• **Exercise goal**
What you return must match the records word for word.

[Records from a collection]
*** Begin section ***

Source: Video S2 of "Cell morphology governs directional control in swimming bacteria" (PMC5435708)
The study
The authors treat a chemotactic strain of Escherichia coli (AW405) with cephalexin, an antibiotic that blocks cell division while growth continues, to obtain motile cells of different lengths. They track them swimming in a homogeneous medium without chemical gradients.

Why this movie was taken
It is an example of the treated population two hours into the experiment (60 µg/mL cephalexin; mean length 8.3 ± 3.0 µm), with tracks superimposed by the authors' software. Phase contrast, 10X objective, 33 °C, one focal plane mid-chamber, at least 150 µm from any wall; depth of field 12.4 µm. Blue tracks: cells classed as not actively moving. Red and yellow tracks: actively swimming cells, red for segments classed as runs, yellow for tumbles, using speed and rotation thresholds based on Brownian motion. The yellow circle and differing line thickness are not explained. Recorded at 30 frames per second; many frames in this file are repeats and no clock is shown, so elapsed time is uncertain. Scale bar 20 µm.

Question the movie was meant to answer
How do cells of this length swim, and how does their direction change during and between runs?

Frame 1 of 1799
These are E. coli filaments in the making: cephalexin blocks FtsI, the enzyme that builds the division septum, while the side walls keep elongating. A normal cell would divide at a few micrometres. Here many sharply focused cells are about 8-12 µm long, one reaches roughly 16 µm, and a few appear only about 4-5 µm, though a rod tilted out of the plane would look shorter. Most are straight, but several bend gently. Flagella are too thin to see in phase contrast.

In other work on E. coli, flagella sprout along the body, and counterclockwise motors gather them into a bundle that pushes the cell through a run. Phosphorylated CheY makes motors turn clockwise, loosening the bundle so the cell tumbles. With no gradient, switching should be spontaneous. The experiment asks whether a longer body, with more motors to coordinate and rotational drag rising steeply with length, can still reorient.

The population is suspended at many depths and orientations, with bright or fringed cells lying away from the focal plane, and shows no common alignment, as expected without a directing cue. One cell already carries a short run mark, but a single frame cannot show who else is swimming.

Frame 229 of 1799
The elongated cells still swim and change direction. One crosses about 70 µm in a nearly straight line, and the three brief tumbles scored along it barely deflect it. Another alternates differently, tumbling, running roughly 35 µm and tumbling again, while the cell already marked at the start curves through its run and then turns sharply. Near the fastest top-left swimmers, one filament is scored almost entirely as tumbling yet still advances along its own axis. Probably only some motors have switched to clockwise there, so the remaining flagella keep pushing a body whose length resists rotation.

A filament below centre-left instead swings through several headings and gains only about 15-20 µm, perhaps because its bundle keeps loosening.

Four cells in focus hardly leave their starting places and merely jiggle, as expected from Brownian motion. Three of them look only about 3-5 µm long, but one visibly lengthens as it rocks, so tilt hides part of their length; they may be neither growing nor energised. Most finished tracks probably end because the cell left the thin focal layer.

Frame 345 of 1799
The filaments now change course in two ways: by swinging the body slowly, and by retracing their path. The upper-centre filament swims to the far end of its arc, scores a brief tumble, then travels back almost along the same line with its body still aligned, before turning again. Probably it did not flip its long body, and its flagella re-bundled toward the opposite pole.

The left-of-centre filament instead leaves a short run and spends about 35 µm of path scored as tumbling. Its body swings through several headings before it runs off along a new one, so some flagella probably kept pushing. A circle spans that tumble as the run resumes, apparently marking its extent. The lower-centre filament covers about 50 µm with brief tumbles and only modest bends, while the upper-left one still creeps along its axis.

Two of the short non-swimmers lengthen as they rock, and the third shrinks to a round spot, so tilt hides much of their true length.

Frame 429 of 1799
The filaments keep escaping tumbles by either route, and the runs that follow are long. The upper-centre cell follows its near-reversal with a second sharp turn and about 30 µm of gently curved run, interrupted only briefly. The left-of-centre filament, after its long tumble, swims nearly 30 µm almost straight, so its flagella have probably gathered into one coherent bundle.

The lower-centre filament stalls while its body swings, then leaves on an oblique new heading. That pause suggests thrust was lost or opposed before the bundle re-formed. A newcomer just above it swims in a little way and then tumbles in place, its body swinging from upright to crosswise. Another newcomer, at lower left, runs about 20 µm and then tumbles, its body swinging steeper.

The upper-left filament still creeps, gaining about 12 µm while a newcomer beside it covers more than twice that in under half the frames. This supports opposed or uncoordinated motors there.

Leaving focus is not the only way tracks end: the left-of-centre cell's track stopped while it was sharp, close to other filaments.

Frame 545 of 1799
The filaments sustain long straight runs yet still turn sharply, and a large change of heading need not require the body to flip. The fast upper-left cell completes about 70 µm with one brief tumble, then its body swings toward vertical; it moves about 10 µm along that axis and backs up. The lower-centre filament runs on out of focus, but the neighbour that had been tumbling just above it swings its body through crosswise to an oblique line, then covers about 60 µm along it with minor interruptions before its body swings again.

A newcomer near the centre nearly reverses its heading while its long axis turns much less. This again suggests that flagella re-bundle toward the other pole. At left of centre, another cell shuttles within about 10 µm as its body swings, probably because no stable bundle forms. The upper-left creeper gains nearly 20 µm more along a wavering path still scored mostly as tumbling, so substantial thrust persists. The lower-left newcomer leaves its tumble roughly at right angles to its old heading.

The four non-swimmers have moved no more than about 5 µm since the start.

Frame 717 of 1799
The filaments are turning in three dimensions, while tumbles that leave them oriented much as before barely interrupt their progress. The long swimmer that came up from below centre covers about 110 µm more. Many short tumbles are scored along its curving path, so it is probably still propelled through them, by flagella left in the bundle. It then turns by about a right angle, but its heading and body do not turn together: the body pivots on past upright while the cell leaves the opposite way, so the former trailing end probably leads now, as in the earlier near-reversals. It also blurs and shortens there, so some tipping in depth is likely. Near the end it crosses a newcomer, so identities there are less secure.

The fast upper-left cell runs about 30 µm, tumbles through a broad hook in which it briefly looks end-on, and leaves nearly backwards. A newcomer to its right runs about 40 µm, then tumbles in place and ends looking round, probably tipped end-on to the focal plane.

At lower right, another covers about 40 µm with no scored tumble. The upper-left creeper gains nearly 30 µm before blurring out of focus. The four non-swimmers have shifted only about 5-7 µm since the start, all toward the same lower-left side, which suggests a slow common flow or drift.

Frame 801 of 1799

*** End section ***

• **Response area**
Source: Video S2 of "Cell morphology governs directional control in swimming bacteria" (PMC5435708)
The study
The authors treat a chemotactic strain of Escherichia coli (AW405) with cephalexin, an antibiotic that blocks cell division while growth continues, to obtain motile cells of different lengths. They track them swimming in a homogeneous medium without chemical gradients.

Why this movie was taken
It is an example of the treated population two hours into the experiment (60 µg/mL cephalexin; mean length 8.3 ± 3.0 µm), with tracks superimposed by the authors' software. Phase contrast, 10X objective, 33 °C, one focal plane mid-chamber, at least 150 µm from any wall; depth of field 12.4 µm. Blue tracks: cells classed as not actively moving. Red and yellow tracks: actively swimming cells, red for segments classed as runs, yellow for tumbles, using speed and rotation thresholds based on Brownian motion. The yellow circle and differing line thickness are not explained. Recorded at 30 frames per second; many frames in this file are repeats and no clock is shown, so elapsed time is uncertain. Scale bar 20 µm.

Question the movie was meant to answer
How do cells of this length swim, and how does their direction change during and between runs?

Frame 1 of 1799
These are E. coli filaments in the making: cephalexin blocks FtsI, the enzyme that builds the division septum, while the side walls keep elongating. A normal cell would divide at a few micrometres. Here many sharply focused cells are about 8-12 µm long, one reaches roughly 16 µm, and a few appear only about 4-5 µm, though a rod tilted out of the plane would look shorter. Most are straight, but several bend gently. Flagella are too thin to see in phase contrast.

In other work on E. coli, flagella sprout along the body, and counterclockwise motors gather them into a bundle that pushes the cell through a run. Phosphorylated CheY makes motors turn clockwise, loosening the bundle so the cell tumbles. With no gradient, switching should be spontaneous. The experiment asks whether a longer body, with more motors to coordinate and rotational drag rising steeply with length, can still reorient.

The population is suspended at many depths and orientations, with bright or fringed cells lying away from the focal plane, and shows no common alignment, as expected without a directing cue. One cell already carries a short run mark, but a single frame cannot show who else is swimming.

Frame 229 of 1799
The elongated cells still swim and change direction. One crosses about 70 µm in a nearly straight line, and the three brief tumbles scored along it barely deflect it. Another alternates differently, tumbling, running roughly 35 µm and tumbling again, while the cell already marked at the start curves through its run and then turns sharply. Near the fastest top-left swimmers, one filament is scored almost entirely as tumbling yet still advances along its own axis. Probably only some motors have switched to clockwise there, so the remaining flagella keep pushing a body whose length resists rotation.

A filament below centre-left instead swings through several headings and gains only about 15-20 µm, perhaps because its bundle keeps loosening.

Four cells in focus hardly leave their starting places and merely jiggle, as expected from Brownian motion. Three of them look only about 3-5 µm long, but one visibly lengthens as it rocks, so tilt hides part of their length; they may be neither growing nor energised. Most finished tracks probably end because the cell left the thin focal layer.

Frame 345 of 1799
The filaments now change course in two ways: by swinging the body slowly, and by retracing their path. The upper-centre filament swims to the far end of its arc, scores a brief tumble, then travels back almost along the same line with its body still aligned, before turning again. Probably it did not flip its long body, and its flagella re-bundled toward the opposite pole.

The left-of-centre filament instead leaves a short run and spends about 35 µm of path scored as tumbling. Its body swings through several headings before it runs off along a new one, so some flagella probably kept pushing. A circle spans that tumble as the run resumes, apparently marking its extent. The lower-centre filament covers about 50 µm with brief tumbles and only modest bends, while the upper-left one still creeps along its axis.

Two of the short non-swimmers lengthen as they rock, and the third shrinks to a round spot, so tilt hides much of their true length.

Frame 429 of 1799
The filaments keep escaping tumbles by either route, and the runs that follow are long. The upper-centre cell follows its near-reversal with a second sharp turn and about 30 µm of gently curved run, interrupted only briefly. The left-of-centre filament, after its long tumble, swims nearly 30 µm almost straight, so its flagella have probably gathered into one coherent bundle.

The lower-centre filament stalls while its body swings, then leaves on an oblique new heading. That pause suggests thrust was lost or opposed before the bundle re-formed. A newcomer just above it swims in a little way and then tumbles in place, its body swinging from upright to crosswise. Another newcomer, at lower left, runs about 20 µm and then tumbles, its body swinging steeper.

The upper-left filament still creeps, gaining about 12 µm while a newcomer beside it covers more than twice that in under half the frames. This supports opposed or uncoordinated motors there.

Leaving focus is not the only way tracks end: the left-of-centre cell's track stopped while it was sharp, close to other filaments.

Frame 545 of 1799
The filaments sustain long straight runs yet still turn sharply, and a large change of heading need not require the body to flip. The fast upper-left cell completes about 70 µm with one brief tumble, then its body swings toward vertical; it moves about 10 µm along that axis and backs up. The lower-centre filament runs on out of focus, but the neighbour that had been tumbling just above it swings its body through crosswise to an oblique line, then covers about 60 µm along it with minor interruptions before its body swings again.

A newcomer near the centre nearly reverses its heading while its long axis turns much less. This again suggests that flagella re-bundle toward the other pole. At left of centre, another cell shuttles within about 10 µm as its body swings, probably because no stable bundle forms. The upper-left creeper gains nearly 20 µm more along a wavering path still scored mostly as tumbling, so substantial thrust persists. The lower-left newcomer leaves its tumble roughly at right angles to its old heading.

The four non-swimmers have moved no more than about 5 µm since the start.

Frame 717 of 1799
The filaments are turning in three dimensions, while tumbles that leave them oriented much as before barely interrupt their progress. The long swimmer that came up from below centre covers about 110 µm more. Many short tumbles are scored along its curving path, so it is probably still propelled through them, by flagella left in the bundle. It then turns by about a right angle, but its heading and body do not turn together: the body pivots on past upright while the cell leaves the opposite way, so the former trailing end probably leads now, as in the earlier near-reversals. It also blurs and shortens there, so some tipping in depth is likely. Near the end it crosses a newcomer, so identities there are less secure.

The fast upper-left cell runs about 30 µm, tumbles through a broad hook in which it briefly looks end-on, and leaves nearly backwards. A newcomer to its right runs about 40 µm, then tumbles in place and ends looking round, probably tipped end-on to the focal plane.

At lower right, another covers about 40 µm with no scored tumble. The upper-left creeper gains nearly 30 µm before blurring out of focus. The four non-swimmers have shifted only about 5-7 µm since the start, all toward the same lower-left side, which suggests a slow common flow or drift.

Frame 801 of 1799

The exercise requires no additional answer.